En conséquence la butée 60 s'ajuste rapidement, sans outil.
[0068] D'une manière générale, l'invention est réalisée à partir de matériaux et selon des
techniques de mise en oeuvre connus de l'homme du métier. En particulier le matériau
constitutif de la coupelle 92 peut comprendre une matière synthétique, comme du polyéthylène,
de polyamide, ou tout équivalent. La coupelle 92 pourrait aussi comprendre un métal.
[0069] Bien entendu l'invention n'est pas limitée à la forme d'exécution décrite, et comprend
tous les équivalents techniques pouvant entrer dans la portée des revendications qui
vont suivre.
[0070] Par exemple le moyen élastique 91 pourrait comprendre un ressort hélicoïdal.

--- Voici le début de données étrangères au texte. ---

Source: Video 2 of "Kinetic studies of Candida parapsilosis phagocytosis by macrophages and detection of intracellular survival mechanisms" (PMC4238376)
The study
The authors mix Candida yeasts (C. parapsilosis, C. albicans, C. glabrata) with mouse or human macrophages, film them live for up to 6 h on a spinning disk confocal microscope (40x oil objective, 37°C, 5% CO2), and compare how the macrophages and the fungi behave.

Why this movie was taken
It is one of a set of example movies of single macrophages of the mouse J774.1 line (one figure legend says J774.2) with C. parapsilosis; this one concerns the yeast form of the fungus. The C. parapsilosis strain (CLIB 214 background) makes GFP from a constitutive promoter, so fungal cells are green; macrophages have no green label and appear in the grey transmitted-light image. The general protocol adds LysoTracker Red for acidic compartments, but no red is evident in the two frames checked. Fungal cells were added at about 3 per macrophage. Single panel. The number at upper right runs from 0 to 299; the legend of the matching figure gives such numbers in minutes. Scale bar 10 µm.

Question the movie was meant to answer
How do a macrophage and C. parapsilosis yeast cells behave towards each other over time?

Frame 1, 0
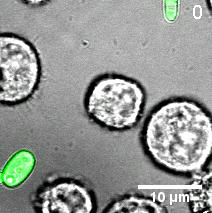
The system is a meeting between a phagocyte and its prey: J774 mouse macrophages and *C. parapsilosis* yeasts making GFP constitutively. From other work, macrophages recognise fungal wall sugars through receptors such as dectin-1 (β-glucan) and mannose-binding lectins. Contact triggers actin-driven membrane to wrap the particle into a phagosome, which then acidifies and fuses with lysosomes. The yeast, meanwhile, can keep budding, so the film tests how readily the macrophage finds and engulfs fungi, and whether they survive or multiply. Constitutive GFP marks fungal cells and their daughters, but does not by itself report killing.

At clock 0 the two sides have not engaged. The macrophages are rounded, about 9–12 µm across, with granular, vesicle-filled cytoplasm and no broad lamellipodia, so they are probably weakly spread; one bears fine surface projections, likely filopodia or microvilli that could sample its surroundings. An ovoid yeast, roughly 7 by 4 µm, lies free a few micrometres from the nearest macrophage, with GFP throughout its cytoplasm and possibly a bud or neighbouring cell at its outer pole. A second, narrower fungal cell is only partly in view. No visible macrophage contains GFP-labelled fungus, so uptake here has yet to begin.

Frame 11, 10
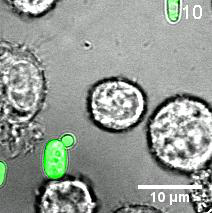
The left macrophage has switched from rounded to actively spreading, while the yeasts are still carried about passively. Its thick dark rim thins, an oval likely to be the nucleus becomes visible, and by clock 7–10 a ruffled sheet pushes several micrometres out from the side facing the yeasts. Its neighbours stay rounded, so a focus shift is an unlikely cause. Rac-driven actin branching probably powers the ruffle; its direction could reflect sensing of fungal products, or ordinary spreading that happens to point that way.

The bud suspected earlier is confirmed: a daughter about 2 µm wide, with GFP, stays attached while the mother tumbles through roughly half a turn. *Candida* yeasts lack motility, so fluid movement probably turns and moves them. Other yeasts come and go beside it. By clock 10 the mother's unbudded pole appears to touch the macrophage below, but no membrane cup surrounds it: contact, perhaps binding, not uptake.

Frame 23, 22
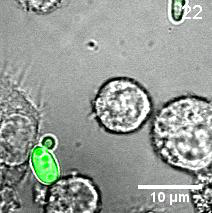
The left macrophage is now migrating, not just spreading: its earlier ruffle looks like a leading edge that the cell body followed. Its probable nucleus moves about 8–9 µm toward the yeast side in 12 min, roughly 0.7 µm/min, within the range of 1.0 ± 0.5 µm/min reported for J774 cells given this fungal strain (PMC4602145). Fine straight threads fan out behind it, probably retraction fibres left where the rear peels off its adhesions. Actin assembly in front and myosin-driven contraction behind probably power this. A chemical cue from the fungus could guide it, but one short path cannot exclude chance.

Its front runs into the lower macrophage: both throw curved sheets into the space between them at clock 14–16, and a vacuole almost 3 µm wide stands behind the left cell's front by 17, without GFP. Colliding ruffles may have trapped fluid there as a macropinosome, though closure is not seen.

By clock 20–22 the left macrophage's flank meets the budded mother. That yeast has stopped tumbling, and its unbudded pole stays against the lower macrophage even as that cell shifts slightly, so receptor binding now seems likelier. It is held between two phagocytes, still with no enclosing cup. The bud's dimming follows focus changes, so it does not indicate GFP loss. The other yeasts drift along the advancing macrophage and are carried out of the field by clock 14, so they are not seen to be eaten.

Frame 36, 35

1. Dispositif d'accueil (1) d'un pied ou d'une chaussure sur un engin de sport (2), le
dispositif (1) comprenant une vis (70), la vis (70) comprenant un corps (71) qui s'étend
depuis une extrémité filetée (72) jusqu'à une extrémité de manoeuvre (73), la vis
(70) comprenant une manette (74) articulée relativement au corps (71) selon une articulation
(75) située du côté de l'extrémité de manoeuvre (73), la manette (74) présentant une
surface de came (85) au niveau de l'articulation (75),
caractérisé par le fait que la vis (70) comprend un épaulement (90) situé entre les extrémités filetée (72) et
de manoeuvre (73), et par le fait que l'axe d'articulation (77) de la manette (74) passe sensiblement au niveau de l'axe
(79) de la vis (70).
2. Dispositif d'accueil (1) selon la revendication 1, caractérisé par le fait qu'un moyen élastique (91) est disposé entre l'épaulement (90) et la manette (74) pour
solliciter la manette (74) dans une position stable rabattue ou déployée.

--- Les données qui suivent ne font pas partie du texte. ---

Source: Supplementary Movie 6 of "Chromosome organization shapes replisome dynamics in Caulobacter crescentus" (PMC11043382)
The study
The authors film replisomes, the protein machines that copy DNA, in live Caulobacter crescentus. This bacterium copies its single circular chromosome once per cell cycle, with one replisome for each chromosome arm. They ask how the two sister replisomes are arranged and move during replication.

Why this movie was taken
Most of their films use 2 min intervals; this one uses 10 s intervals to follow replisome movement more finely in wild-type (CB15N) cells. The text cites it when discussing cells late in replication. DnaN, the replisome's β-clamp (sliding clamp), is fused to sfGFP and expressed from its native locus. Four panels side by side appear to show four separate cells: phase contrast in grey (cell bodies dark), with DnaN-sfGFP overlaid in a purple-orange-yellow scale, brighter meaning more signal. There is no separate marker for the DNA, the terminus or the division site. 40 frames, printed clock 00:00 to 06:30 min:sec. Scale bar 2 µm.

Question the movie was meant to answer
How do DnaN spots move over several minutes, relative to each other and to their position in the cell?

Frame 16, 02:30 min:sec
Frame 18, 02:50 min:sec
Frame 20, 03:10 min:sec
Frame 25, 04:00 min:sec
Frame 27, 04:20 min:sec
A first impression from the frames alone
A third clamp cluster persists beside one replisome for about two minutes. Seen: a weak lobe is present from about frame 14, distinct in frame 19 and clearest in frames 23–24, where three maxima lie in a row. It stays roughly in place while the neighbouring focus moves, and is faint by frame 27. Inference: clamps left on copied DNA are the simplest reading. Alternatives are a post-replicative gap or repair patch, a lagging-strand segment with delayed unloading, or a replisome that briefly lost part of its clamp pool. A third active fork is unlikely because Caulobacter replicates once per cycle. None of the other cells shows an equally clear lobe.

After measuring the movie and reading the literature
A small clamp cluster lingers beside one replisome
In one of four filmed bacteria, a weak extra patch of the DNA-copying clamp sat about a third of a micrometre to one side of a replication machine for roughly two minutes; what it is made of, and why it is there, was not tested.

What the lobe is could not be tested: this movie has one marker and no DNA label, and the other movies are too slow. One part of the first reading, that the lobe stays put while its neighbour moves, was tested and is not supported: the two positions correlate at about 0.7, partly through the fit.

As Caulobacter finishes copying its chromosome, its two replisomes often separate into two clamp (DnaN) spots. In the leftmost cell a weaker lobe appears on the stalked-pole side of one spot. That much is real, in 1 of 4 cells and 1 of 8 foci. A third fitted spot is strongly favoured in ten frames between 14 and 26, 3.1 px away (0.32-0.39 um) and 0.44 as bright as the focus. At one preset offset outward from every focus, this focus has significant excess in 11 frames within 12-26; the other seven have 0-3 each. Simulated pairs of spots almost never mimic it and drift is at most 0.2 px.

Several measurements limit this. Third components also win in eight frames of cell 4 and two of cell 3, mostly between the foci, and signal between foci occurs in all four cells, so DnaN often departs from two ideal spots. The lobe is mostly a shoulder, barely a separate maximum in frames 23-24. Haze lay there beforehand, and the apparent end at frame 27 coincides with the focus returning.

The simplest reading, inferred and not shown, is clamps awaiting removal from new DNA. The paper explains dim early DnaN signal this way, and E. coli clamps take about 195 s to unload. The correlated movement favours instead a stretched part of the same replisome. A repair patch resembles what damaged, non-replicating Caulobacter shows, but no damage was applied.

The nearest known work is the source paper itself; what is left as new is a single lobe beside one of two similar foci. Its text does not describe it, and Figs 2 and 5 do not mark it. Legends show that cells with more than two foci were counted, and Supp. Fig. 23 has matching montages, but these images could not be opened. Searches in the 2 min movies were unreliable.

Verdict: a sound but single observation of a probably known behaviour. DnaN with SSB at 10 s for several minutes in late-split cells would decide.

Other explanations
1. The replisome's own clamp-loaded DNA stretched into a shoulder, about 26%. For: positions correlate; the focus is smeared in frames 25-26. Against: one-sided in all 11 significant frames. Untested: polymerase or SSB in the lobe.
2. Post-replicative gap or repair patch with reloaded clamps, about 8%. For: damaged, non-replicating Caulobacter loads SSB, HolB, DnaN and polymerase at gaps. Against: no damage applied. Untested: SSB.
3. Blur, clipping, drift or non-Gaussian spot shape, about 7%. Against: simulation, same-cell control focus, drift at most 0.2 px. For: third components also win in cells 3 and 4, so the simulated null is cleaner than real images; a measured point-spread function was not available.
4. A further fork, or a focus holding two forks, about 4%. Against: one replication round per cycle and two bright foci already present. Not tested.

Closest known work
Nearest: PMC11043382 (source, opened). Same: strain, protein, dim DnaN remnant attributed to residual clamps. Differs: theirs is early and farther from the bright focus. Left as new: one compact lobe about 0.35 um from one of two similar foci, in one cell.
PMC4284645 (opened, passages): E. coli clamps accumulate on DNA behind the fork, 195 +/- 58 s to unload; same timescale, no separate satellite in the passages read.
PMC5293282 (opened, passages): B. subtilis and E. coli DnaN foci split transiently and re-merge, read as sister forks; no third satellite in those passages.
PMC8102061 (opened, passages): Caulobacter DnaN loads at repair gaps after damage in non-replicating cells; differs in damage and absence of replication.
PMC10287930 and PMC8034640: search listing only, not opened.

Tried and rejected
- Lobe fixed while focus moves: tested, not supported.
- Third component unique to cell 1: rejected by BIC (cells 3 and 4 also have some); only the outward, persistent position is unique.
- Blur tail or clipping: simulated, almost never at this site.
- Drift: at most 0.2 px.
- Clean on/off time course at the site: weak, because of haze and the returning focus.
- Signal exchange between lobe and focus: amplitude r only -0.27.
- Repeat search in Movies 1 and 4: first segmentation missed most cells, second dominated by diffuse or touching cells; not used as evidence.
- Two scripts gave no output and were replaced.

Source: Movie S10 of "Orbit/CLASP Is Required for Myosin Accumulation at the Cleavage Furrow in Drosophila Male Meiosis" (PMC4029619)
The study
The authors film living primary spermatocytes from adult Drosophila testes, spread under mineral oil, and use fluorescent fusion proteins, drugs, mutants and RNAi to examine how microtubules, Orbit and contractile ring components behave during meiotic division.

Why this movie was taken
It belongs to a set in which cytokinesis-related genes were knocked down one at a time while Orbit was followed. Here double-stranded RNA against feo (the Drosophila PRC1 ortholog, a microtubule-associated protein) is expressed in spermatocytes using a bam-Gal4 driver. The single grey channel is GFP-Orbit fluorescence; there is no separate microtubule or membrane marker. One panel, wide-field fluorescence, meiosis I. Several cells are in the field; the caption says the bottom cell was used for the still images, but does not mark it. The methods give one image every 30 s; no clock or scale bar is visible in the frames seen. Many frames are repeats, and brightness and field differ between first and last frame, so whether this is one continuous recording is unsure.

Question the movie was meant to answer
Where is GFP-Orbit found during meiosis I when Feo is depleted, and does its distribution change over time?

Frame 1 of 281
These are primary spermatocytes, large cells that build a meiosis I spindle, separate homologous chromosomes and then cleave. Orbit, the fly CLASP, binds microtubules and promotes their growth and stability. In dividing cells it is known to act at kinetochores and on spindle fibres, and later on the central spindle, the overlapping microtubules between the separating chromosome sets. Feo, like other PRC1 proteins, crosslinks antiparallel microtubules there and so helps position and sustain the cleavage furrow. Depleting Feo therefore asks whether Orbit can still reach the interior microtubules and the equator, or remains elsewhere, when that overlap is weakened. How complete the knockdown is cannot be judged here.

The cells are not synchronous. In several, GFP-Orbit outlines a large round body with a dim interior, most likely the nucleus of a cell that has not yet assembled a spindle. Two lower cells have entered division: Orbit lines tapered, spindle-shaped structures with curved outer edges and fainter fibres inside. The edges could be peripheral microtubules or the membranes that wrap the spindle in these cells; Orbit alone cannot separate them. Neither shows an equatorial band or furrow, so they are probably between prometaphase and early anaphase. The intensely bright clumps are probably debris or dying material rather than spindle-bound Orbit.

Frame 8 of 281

3. Dispositif d'accueil (1) selon la revendication 2, caractérisé par le fait que le moyen élastique (91) comprend une coupelle (92), avec une face concave (93) opposée
à une face convexe (94).
4. Dispositif d'accueil (1) selon la revendication 3, caractérisé par le fait que la face concave (93) est tournée vers la manette (74), la face convexe (94) étant
tournée vers l'épaulement.
5. Dispositif d'accueil (1) selon la revendication 3 ou 4, caractérisé par le fait que la coupelle (92) est réalisée avec une matière plastique.

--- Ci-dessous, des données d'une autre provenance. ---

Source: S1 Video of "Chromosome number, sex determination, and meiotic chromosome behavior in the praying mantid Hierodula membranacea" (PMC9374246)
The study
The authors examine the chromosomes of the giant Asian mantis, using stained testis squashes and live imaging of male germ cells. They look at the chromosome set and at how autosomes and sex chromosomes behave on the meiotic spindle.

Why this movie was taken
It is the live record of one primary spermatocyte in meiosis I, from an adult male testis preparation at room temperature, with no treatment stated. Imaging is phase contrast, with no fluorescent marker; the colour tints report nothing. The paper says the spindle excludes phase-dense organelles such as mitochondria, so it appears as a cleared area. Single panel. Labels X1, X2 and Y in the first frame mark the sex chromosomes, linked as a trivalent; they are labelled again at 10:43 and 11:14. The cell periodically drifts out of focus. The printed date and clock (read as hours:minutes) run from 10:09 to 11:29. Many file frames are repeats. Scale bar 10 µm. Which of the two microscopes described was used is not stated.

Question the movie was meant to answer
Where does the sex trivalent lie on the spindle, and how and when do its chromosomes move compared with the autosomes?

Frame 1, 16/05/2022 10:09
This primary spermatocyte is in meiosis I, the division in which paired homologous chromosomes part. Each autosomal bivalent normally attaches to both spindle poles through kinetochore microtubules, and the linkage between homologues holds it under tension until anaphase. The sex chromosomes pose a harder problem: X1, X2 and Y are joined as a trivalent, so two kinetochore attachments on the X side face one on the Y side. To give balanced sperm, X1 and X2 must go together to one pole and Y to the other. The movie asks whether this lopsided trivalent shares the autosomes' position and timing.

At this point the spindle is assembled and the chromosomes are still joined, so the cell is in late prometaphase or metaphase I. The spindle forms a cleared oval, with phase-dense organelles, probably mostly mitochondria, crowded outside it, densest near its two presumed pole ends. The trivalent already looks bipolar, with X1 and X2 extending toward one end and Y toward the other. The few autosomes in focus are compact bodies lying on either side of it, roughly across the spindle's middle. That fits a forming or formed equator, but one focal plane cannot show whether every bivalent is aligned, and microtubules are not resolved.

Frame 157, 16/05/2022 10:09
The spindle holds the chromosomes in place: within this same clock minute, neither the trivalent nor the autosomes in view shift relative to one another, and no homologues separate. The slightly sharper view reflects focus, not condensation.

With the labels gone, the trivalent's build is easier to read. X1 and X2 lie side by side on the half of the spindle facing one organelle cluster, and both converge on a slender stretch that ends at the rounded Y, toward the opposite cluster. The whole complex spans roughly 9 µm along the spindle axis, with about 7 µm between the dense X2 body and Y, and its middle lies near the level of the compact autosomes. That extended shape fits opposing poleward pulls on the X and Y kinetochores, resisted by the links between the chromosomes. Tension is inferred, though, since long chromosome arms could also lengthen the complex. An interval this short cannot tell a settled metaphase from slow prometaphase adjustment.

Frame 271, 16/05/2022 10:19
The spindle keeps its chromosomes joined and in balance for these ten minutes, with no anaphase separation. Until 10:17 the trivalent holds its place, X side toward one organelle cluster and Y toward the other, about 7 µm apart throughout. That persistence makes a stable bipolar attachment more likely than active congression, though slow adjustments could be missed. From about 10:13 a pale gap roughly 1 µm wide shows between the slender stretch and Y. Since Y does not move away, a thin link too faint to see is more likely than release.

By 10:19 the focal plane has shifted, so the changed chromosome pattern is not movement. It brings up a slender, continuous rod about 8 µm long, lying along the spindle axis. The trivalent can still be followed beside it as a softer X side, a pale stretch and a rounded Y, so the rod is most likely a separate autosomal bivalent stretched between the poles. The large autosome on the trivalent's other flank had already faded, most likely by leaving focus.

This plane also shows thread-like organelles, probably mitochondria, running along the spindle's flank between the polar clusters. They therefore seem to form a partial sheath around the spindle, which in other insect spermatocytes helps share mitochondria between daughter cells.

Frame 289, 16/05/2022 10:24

6. Dispositif d'accueil (1) selon l'une des revendications 1 à 5, caractérisé par le fait que la manette (74) présente une première (95) et une deuxième (96) branches au niveau
de l'articulation (75), les branches (95, 96) portant la surface de came (85).
7. Dispositif d'accueil (1) selon l'une des revendications 1 à 6, caractérisé par le fait que la surface de came (85) de la manette (74) présente une portion d'extrémité (100),
laquelle est droite ou légèrement convexe, ainsi qu'une première (101) et une deuxième
(102) portions latérales reliées à la portion d'extrémité (100) par des premier (103)
et deuxième (104) raccords, les portions latérales (101, 102) étant ménagées chacune
respectivement sur une première (105) ou une deuxième (106) face de la manette (74),
les faces (105, 106) étant opposées l'une par rapport à l'autre.
8. Dispositif d'accueil (1) selon l'une des revendications 1 à 7, caractérisé par le fait qu'il comprend un élément d'appui arrière (40) et une butée (60), la vis (70) permettant
de serrer la butée (60) sur l'élément d'appui arrière (40).
9. Dispositif d'accueil (1) selon l'une des revendications 1 à 8, caractérisé par le fait qu'il comprend une assise (3).